No, that is not a misprint. Nor is it April Fools' Day. Seeing
is believing.
● Steve Broadhead is founder and director of
Broadband-Testing Labs
Interview with Shane O'Hanlon, chief technology officer
at DBam Systems
What do you see as the main problems network managers are
encountering in trying to manage and maximise their wide area
network and internet connections?
"Fundamentally, the problems with maximising performance stem
from application design and TCP protocol stack implementations in
modern operating systems.
"The inability to conclude if performance issues are network
utilisation, network quality or application faults causes
administrators to be persistently questioning the core of business
communications.
"The first step in any application-performance enhancement
project is to analyse the network and reach a conclusion as to the
cause of application performance degradation.
"We still see cases of customers installing bigger, fatter wide
area network connections in an attempt to resolve issues. Is this
bandwidth-oriented approach the right solution?
"For a small group of applications, purchasing increased
throughput capacity is a cost-effective solution. For the majority
of applications it is not. Simply stated, this is because in one
form or another applications ensure the sender or receiver of data
acknowledges the receipt of data.
"This limits the amount of data that can be in transit between
sender and receiver, and purchasing more bandwidth does not reduce
the distance between sender and receiver.
"Another limiting factor to this approach is that modern
operating systems cannot receive significant benefit from increased
network capacity without some form of TCP and application tuning,
which is a very difficult process to put into place."

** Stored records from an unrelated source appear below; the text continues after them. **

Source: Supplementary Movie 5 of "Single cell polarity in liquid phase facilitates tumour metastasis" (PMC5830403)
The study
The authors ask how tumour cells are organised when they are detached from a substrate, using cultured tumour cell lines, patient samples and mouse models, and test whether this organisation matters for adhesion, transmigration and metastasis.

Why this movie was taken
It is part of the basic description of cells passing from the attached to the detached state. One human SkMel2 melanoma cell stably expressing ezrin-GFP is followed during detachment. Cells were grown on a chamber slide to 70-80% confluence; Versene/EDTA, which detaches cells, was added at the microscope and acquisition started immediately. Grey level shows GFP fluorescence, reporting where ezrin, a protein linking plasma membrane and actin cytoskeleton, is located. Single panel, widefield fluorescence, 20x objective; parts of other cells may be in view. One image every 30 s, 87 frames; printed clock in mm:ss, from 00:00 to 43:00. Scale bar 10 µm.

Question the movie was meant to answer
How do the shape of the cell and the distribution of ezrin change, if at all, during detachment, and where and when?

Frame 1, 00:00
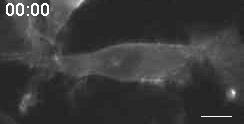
This melanoma cell is still spread and anchored, its body held in a spindle about 40 µm long and 12 µm wide by a balance between adhesion and actomyosin tension. One end tapers into a process that meets neighbouring cells; the other runs into a thin, fan-like region, probably a lamella, although its border with any neighbour is unclear.

Ezrin is known to switch between a folded cytosolic form and an open form, favoured by PIP2 binding and phosphorylation, that ties membrane proteins to cortical actin. Both pools are probably present here: ezrin-GFP is diffuse through the cytoplasm, dimmer over what is probably the nucleus, and forms a thin rim along the cell's long sides. A short stretch of one side is richer in ezrin, perhaps a ruffle or a cluster of microvilli, but neither end of the body carries a dominant cap. In widefield, thicker or folded regions also look brighter, so these differences need not all be ezrin recruitment.

EDTA has just been added. It chelates the Ca²⁺ and Mg²⁺ that cadherins and integrins need, so anchorage should weaken while cortical tension persists. The test is whether the cell simply rounds up with ezrin spread evenly, or whether ezrin becomes concentrated in one part of the cortex, and when relative to retraction.

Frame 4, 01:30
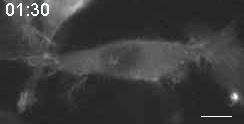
The cell is beginning to lose its peripheral anchorage while its ends remain tethered. The indented flanks near the tapered process straighten, so the spindle becomes fuller with little shortening. Adhesions probably yield first at the thin margins, letting cortical tension and internal pressure smooth the outline. The small skirt beside the process has thinned into separate strands, and the fan-like end has become ragged and streaked, as expected of retraction fibres left on the substrate when membrane withdraws.

At the junction with the neighbours, the ezrin-rich spot shifts about 3 µm away from the body and fine strands now span the contact. Loss of Ca²⁺-dependent adhesion could loosen this contact, although the neighbours' own retraction may be pulling on it.

Ezrin has not gathered at either end. The ezrin-rich stretch on one flank shortens and the opposite rim softens, while the cytoplasm brightens slightly around the nucleus. Thickening or a focus shift could explain this, so it is not evidence of ezrin release from the cortex. Shape is therefore changing before any clear ezrin polarity.

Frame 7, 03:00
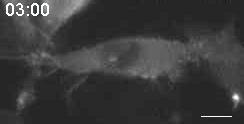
The cell is still tethered at both ends and is loosening along its margins rather than rounding. The body stays a spindle of nearly the same length and width. The flank nearest the ezrin-rich stretch draws in by about 1 µm while the opposite flank bows out slightly, so the body has shifted sideways more than it has contracted. Fine strands project from the drawn-in flank, and the forked strand near the tapered process persists. These are probably retraction fibres, still held by residual adhesions as the cortex pulls inward.

At the fan-like end, the body's edge is now marked off by puncta and short strands while the fan stays in place, so the fan could be membrane left behind or part of a neighbour.

Ezrin is becoming patchier, not polarised. The flank stretch breaks into beads, and the irregular figure over the nuclear region condenses into a compact spot, perhaps a dorsal fold or microvillus cluster. Membrane folding could brighten both without new ezrin recruitment.

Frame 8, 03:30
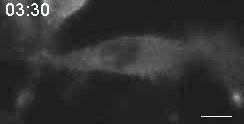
The cell remains anchored at both ends and has not begun to round up. Its spindle keeps nearly the same length and width, the tapered process still reaches the neighbours, and the nuclear region stays dimmer than the cytoplasm around it.

The apparent loss of ezrin from the beaded flank and the compact spot over the nuclear region is not good evidence that ezrin has left the cortex. Neighbouring processes and the separate bright spots away from the body blur and dim in the same 30 s, so a focus shift is the simplest explanation. The thin strands beside the tapered process also fade, but they could still be attached.

Ezrin shows no cap at either end. Cytoplasm on the tapered side of the nucleus stands out slightly more, perhaps because that region is thickening, but the focus change could produce this too. EDTA has therefore caused no resolvable new retraction or ezrin polarity in this interval.

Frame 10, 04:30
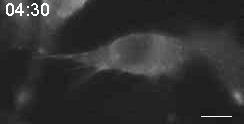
The cell now begins to round, and it does so from one end. Little changes until 04:00; then, within about 30 s, the broad taper toward the neighbours collapses into a narrow cone drawn out into a thin, straight strand. Cytoplasm and membrane have probably been pulled into the body by cortical tension once many adhesions under the taper gave way. The body becomes a blunt ovoid, about 23 by 13 µm, with little widening. The strand still reaches the neighbour contact, and finer strands splay from the cone, including the oblique one beside the taper, so this strand had stayed attached when it faded earlier. These look like retraction fibres under tension. The opposite end hardly moves.

Ezrin-GFP outlines the body more clearly and brightens where the oblique strand joins it, probably because membrane is bunched there. Sharper focus contributes to both, and no cap is visible: retraction is asymmetric before ezrin is clearly polarised.

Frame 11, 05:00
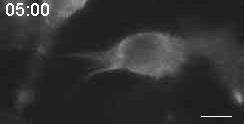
The cell is rounding quickly from the tapered end, and its tether to the neighbours appears to have let go. Over 30 s the body's tapered-side edge moves in by 2-3 µm while the opposite end stays put, and the body widens by about 1 µm to roughly 21 by 15 µm. The long strand, which reached the neighbour contact, now fades out several micrometres short of it, leaving the contact's bright spot behind. The oblique strand has shortened and curves instead of running straight, so it has probably lost its distal anchor and tension. Breakage or release would both fit, although thinning below detection could exaggerate the main strand's retreat.

Ezrin-GFP now marks a clearer rim around the body, brightest and beaded where the cone joins it. Membrane from the collapsing taper is probably being packed there into folds or microvilli, which ezrin would line. This is a first hint of asymmetry on the retracting side, but overlapping membrane could produce it without new recruitment, and the opposite flank remains bright too, so it is not yet a pole.

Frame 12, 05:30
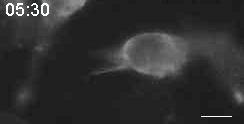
The cell keeps rounding from the side that let go, more slowly than before. Its retracting edge moves in by about 1.5 µm and closes into a smooth convex arc, leaving an ovoid of roughly 20 by 14-15 µm, while the end next to the fan barely moves. The main strand collapses from a long process to a faint, broad stub, losing about 10 µm of visible length. It has probably recoiled toward the body or lifted out of focus after losing its anchor.

The oblique strand is straight again and resolves into two fine fibres, with its tip displaced only about 1 µm as the body withdraws. My reading that it had lost its distal anchor now looks doubtful: some residual adhesion probably still holds it taut.

The ezrin beads at the cone's base give way to a more continuous bright arc along the retracting edge. This fits ezrin lining a newly consolidated cortex, but an edge seen more side-on would also brighten. The lower flank is similarly bright, so ezrin still shows no exclusive pole.

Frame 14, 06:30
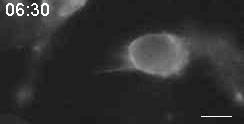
The cell is still rounding, and the end facing the fan is now separating too. The formerly tapered edge draws in by about another 1.5 µm while the fan-side edge holds or shifts outward slightly, leaving a body of roughly 19 by 14 µm. The main strand's stub fades to a faint halo, probably as its remaining membrane is absorbed or lifts out of focus. The oblique strand stays straight, though its visible tip draws back by 1-2 µm, so residual adhesion probably still holds it. The fan dims beside the body, exposing a distinct body edge. This fits weakening attachment there, but the fan could still belong to a neighbour.

Ezrin-GFP now traces a nearly complete rim, with a broader band forming on the fan-facing side between the dim interior and the ragged outer edge. Folded membrane or microvilli gathering there could explain it, as could a sloping surface seen in projection. The retracting edge and lower flank remain bright, so the cortex is better outlined but not clearly polarised.

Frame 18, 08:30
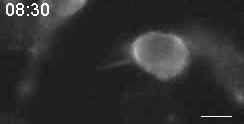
The cell continues to round, shortening and widening by about the same small amount. Its length falls from about 19 to 18 µm and its width grows from 14 to 15 µm, as expected when cortical tension acts on a body with little lateral anchorage. The fan-side edge is beaded at 07:00, then smooths, so loose folds there are probably being absorbed or compacted. The fan itself stays in place, consistent with abandoned membrane or a neighbour.

From 07:30 the lower flank swells into a blunt bulge with a concave shoulder and no sharp ezrin rim. A slow bleb, where pressure pushes out weakly supported membrane, would fit, but so would displaced cytoplasm or folded membrane seen obliquely. The oblique strand tilts as the body moves while its tip stays nearly fixed, so it probably remains anchored.

Ezrin-GFP now stands out in two arcs, along the formerly tapered edge and on the opposite shoulder. The first is about 6 µm long and only slightly the brighter. The cortex is uneven, but two opposing arcs do not make a single pole.

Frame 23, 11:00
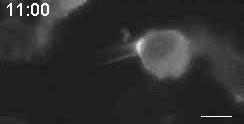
The cell now becomes polarised: ezrin gathers into one cap on the formerly tapered side, while the cell is nearly round (about 17 by 16 µm by 11:00) but still tethered. The change is fast: between 08:30 and 09:30 the long arc there shortens from about 6 to 4.5-5 µm and its ezrin signal nearly doubles, with smaller gains afterwards. The opposite shoulder's arc fades mainly after 09:30, once the cap already dominates. The two opposing arcs were thus a transitional state. Focus alone would hardly brighten one edge while dimming the other, though the cell tilting could contribute.

The cap sits where the retraction fibres converge. Cortical flow may be sweeping ezrin-bound membrane there, or retrieved membrane may be packing into folds that recruit ezrin; the movie cannot separate these. The oblique fibre bends around 10:00-10:30 and its clearly visible tip recedes by about 2 µm, so its anchorage is probably weakening.

The lower bulge merges into a broader flank, favouring displaced cytoplasm over a bleb. The dim, probably nuclear region lies nearer the cap, with cytoplasm filling the far side. It has lain toward this side since the taper collapsed onto it, so this offset predates the cap. A neighbour's process also withdraws abruptly by 11:00.

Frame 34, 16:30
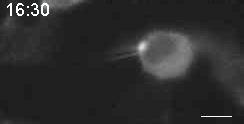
The cell has nearly stopped rounding, but its ezrin pole persists and tightens. The body stays about 17-18 by 15-16 µm and shifts roughly 1 µm away from the fibres. The cap goes with it, condensing from a crescent of about 4.5 µm to about 3.5 µm by 12:00, when its centre is brightest, and then more slowly to a spot of about 3 µm. Its total signal falls by about a third after 11:00, so some ezrin may leave, or the cap may turn out of view, as it compacts. Lasting over five minutes after most rounding ended, the pole is unlikely to be only a fleeting fold from retraction. Ezrin tethering to actin probably helps keep this membrane gathered, though densely packed membrane would look similar.

The fibres still converge at the cap. They fade and swing to a shallower angle, but their visible length hardly changes, so residual anchorage probably remains and may still help position the pole.

The dim, probably nuclear region becomes more distinct beside the cap, with cytoplasm as a crescent opposite: the interior is asymmetric too, although rolling could contribute. The neighbour's process collapses by 12:00 into a bright knob that fades by 14:30, unlike this cell's lasting cap, though focus may contribute.

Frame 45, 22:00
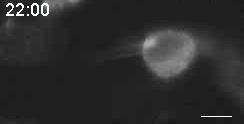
The cell keeps its single ezrin pole, but the cap loosens and moves off the place where the fibres attach. The body stays about 17 by 15-16 µm and is still flattened on the flank beside the cap, so it is not yet round. From about 18:00 the compact spot dims and stretches into an oblique patch about 4 µm long. By 22:00 it lies about 1 µm inside the outline, with the main fibre meeting the body clearly below it. The cell probably rolls or tilts as its tethers slacken, turning the cap partly onto a face seen from above. Slow drift or spreading of the cap within the cortex would also fit. Its total signal falls by about a third while the rest of the cell stays as bright, so general bleaching is not the cause, but local focus or some loss of ezrin could add to the dimming.

This separation weakens my suggestion that residual anchorage positions the pole, though it may have set the site. The fibres fade as the body moves about 1 µm away, mostly after 20:30, which fits a weakening hold, yet they remain visible at nearly the same reach.

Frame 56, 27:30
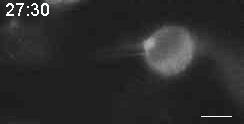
The cell becomes nearly circular and keeps its ezrin pole. The body goes from about 17 by 15-16 µm to 16-17 by 15 µm: the flattened flank beside the cap bows out by about 1.5 µm, mostly by 24:30, and the blunt point on the lower flank smooths after 25:00. Cortical tension is probably evening out the remaining curvature.

The ezrin cap returns to the edge and shortens from about 4 to 3 µm by 25:00-25:30, brightening only a little and staying well short of its peak near 12:00. The recovery does not last: by 27:30 the cap is again about 4 µm long and as dim at its centre as at 22:00, while bulging slightly beyond the outline. Its total signal stays about level, so this looks like the same ezrin-rich patch being compacted and spread, or turned edge-on and face-on, rather than dispersing. Clustered microvilli or folds would explain the bulge. The dim, probably nuclear region remains beside the cap, with cytoplasm opposite, so the internal asymmetry persists.

A thin, straight fibre still meets the body just below the cap, and a fainter one runs to the cap itself. Their visibility at 27:30 weakens my reading that the tethers were giving way: the cell is nearly round and polarised, but probably still tethered.

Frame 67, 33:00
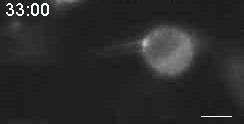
The cell holds its ezrin pole without much further rounding, staying about 16 µm across, so the polarity now outlasts the shape change that accompanied its formation. The pole is not static. By 28:30-29:00 the cap moves about 2 µm along the cortex toward the fibre base while its centre and total signal brighten, then it drifts back by 33:00. As it returns it narrows from a patch of roughly 4 by 2.5 µm to a spot of about 2 µm at the edge, and its total signal falls to about a third of the 29:00 value. Simple compaction would conserve the signal, so the cap is probably turning edge-on or leaving focus, or releasing some ezrin. No second pole lasts.

Retraction fibres still reach the cap, and the most visible one now runs obliquely into it, while the fibre just below fades. This again links the cap with residual tethers, weakening my 22:00 inference from their separation, though neither frame shows that tension maintains the pole.

On the opposite side, the blurred fan pulls away from the cell, mainly from 27:30 to 31:00, leaving only a faint haze. Its withdrawal favours a retracting neighbour over abandoned membrane. The dim, probably nuclear region stays beside the cap, with cytoplasm opposite.

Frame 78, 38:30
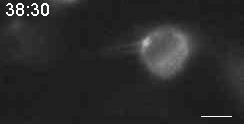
The cell keeps its single ezrin pole while its shape departs a little from a sphere and its body creeps back toward the fibres. Its width falls from about 16 to 15 µm and its length grows to about 17 µm. The flank beside the cap flattens from about 35:00, and the opposite lower end becomes bluntly pointed by 37:30-38:30. Local differences in cortical tension or residual adhesion beneath the cell could reshape it, but a tilt of a slightly uneven body would look similar. The body's centre moves roughly 1 µm toward the side bearing the cap and fibres while the neighbour stays put. Tension in remaining tethers would pull it that way, although a small roll or drift in the liquid would too.

The ezrin cap stays on the same side without dispersing. It is smallest and faintest overall at 34:00-36:00, then broadens from a thin edge spot into an oblique patch about 3 µm long, just inside the outline, and regains signal, probably as membrane folds or microvilli turn partly face-on. The dim, probably nuclear region shifts slightly away from the pointed end, which also fits a small roll.

Fibres still reach this side, now mostly just below the cap. They fade and reappear, so release is not established, and the pole's persistence after full detachment remains untested.

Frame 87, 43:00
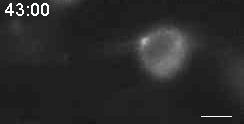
The cell ends the movie still carrying a single ezrin pole, with little further change in shape: it stays about 15 by 16-17 µm, and its pointed lower end becomes slightly blunter. The cap remains on the same shoulder. From an oblique patch about 3 µm long it narrows to a spot of about 2-2.5 µm at the outline, mostly after 40:00, and loses about a third of its signal, probably through a small roll, a focus change or some loss of ezrin. The dim, probably nuclear region still lies beside it, with cytoplasm opposite.

Faint fibres remain on this side, brightening at 39:00 and reaching far out again at 41:30. The body creeps about another 0.5 µm toward them. Some tethering therefore probably persists.

Overall, asymmetric retraction came first, then two ezrin arcs, then one cap that dominated by about 09:30 on the formerly tapered side and lasted over 33 minutes, although its size and brightness rose and fell and its final signal is about 30% of its peak. Stable ezrin-actin linkage could maintain it, but this movie cannot separate recruitment from packed membrane, or show whether the pole survives full release.

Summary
This melanoma cell is held in a spindle by adhesions that resist cortical tension. EDTA removes the divalent cations that integrins and cadherins need, so tension probably wins as anchorage fails. For about 4 min only the margins loosen. Between 04:00 and 04:30 the taper toward the neighbours collapses, leaving strands. The main strand loses visible contact with the neighbours by 05:00, and the cell shortens from about 40 µm to 18 by 15 µm by 08:30.

Ezrin-GFP, first diffuse with a thin rim and one richer flank stretch, outlines the cortex as the cell rounds. It stands out in two opposing arcs at 08:30; within the next minute the arc on the formerly tapered side becomes a dominant cap, and it stands alone by 11:00. The cap is brightest near 12:00, tightens by 16:30, loosens around 22:00 and then fluctuates in size, brightness and exact position, ending at about 30% of its peak signal but still single at 43:00. The cell is nearly circular at 27:30, then slightly elongated. Ezrin-actin linkage probably keeps the cap's membrane gathered. Fibres still reach that side late on, and after 33:00 the body creeps back toward them, so full release is not shown.

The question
The movie answers the descriptive question clearly for this one cell, and the mechanism only partly. Shape changes first: the spindle (00:00) retracts from one end (04:30) and is 18 by 15 µm by 08:30. Ezrin then redistributes from a diffuse pool and thin rim, through two arcs (08:30), to a single pole on the formerly tapered side (dominant by 09:30, alone by 11:00), still present at 22:00 and 43:00. Polarity therefore appears late in rounding and lasts over 33 min. Widefield images cannot separate ezrin recruitment from folded membrane, and a tilting cell changes the cap's apparent shape and brightness. Other work describes both at such poles: strongly folded membrane together with ERM proteins, actin and PIP2 (PMC6744547). With fibres still visible, this movie does not show whether the pole survives free suspension; that review reports that tumour cells in suspension can keep a pole for hours as a remnant of earlier polarity.

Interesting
1. The pole forms on the side that retracted most and still bears fibres. Retraction may set its site, by packing membrane or directing cortical flow. The location is clear, causation uncertain; the cap and fibre base separate at 22:00. Of two other recorded cells (Supplementary Movies 7 and 8), one also gathers ezrin where a long process collapses, within about 4 min, whereas the other already has a bright ezrin patch on that side while spread. Here the early ezrin-rich flank did not become the pole. Severing fibres by laser, or detaching cells from asymmetric micropatterns alongside a membrane-only marker, would test this.

2. Two ezrin arcs become one, but not as a simple exchange: the cap gains most of its signal by 09:30, and the opposite arc fades mainly afterwards, to 10:30. This could reflect competition for ezrin, PIP2 or membrane with a delay, or cortical flow. Confidence is moderate, because tilt could contribute. Fast volumetric imaging with a PIP2 sensor, plus myosin inhibition or phosphorylation-mutant ezrin, could distinguish these.

3. The dim, probably nuclear region sits beside the cap, with cytoplasm opposite. This offset is already present when the taper collapses at 04:30, before the cap exists, so the nucleus probably just stayed near the retracting end rather than being aligned by the pole. In suspended tumour cells nucleus and centrosomes are reported not to align with such poles (PMC6744547). Confidence is low to moderate: the nucleus is unlabelled and this is one cell. Nuclear and centrosome labels in many cells, with microtubule or actin disruption, would test it.

Who will benefit most from the DBam data acceleration
technology, and in what ways?
"We hope developing countries will use the technology to enhance
communications that would otherwise be limited by infrastructure
cost. Also, homeworking with enhanced access to business
applications is a benefit this technology will afford users.
"I believe our technology will form an inherent part of a
paradigm shift in IP communications, utilising the advances in
computational powers of computers to increase the performance of
applications across the wide area network."
Is this acceleration technology applicable to streaming and
broadcast traffic, such as video-over protocols like Mpeg-2 and
Mpeg-4, as well as static files?
"Yes, we have successfully increased the quality of Mpeg streams
for a number of customers. A variety of techniques are used to
transport the data, enabling acceleration on not just applications
that use TCP, but also UDP and others."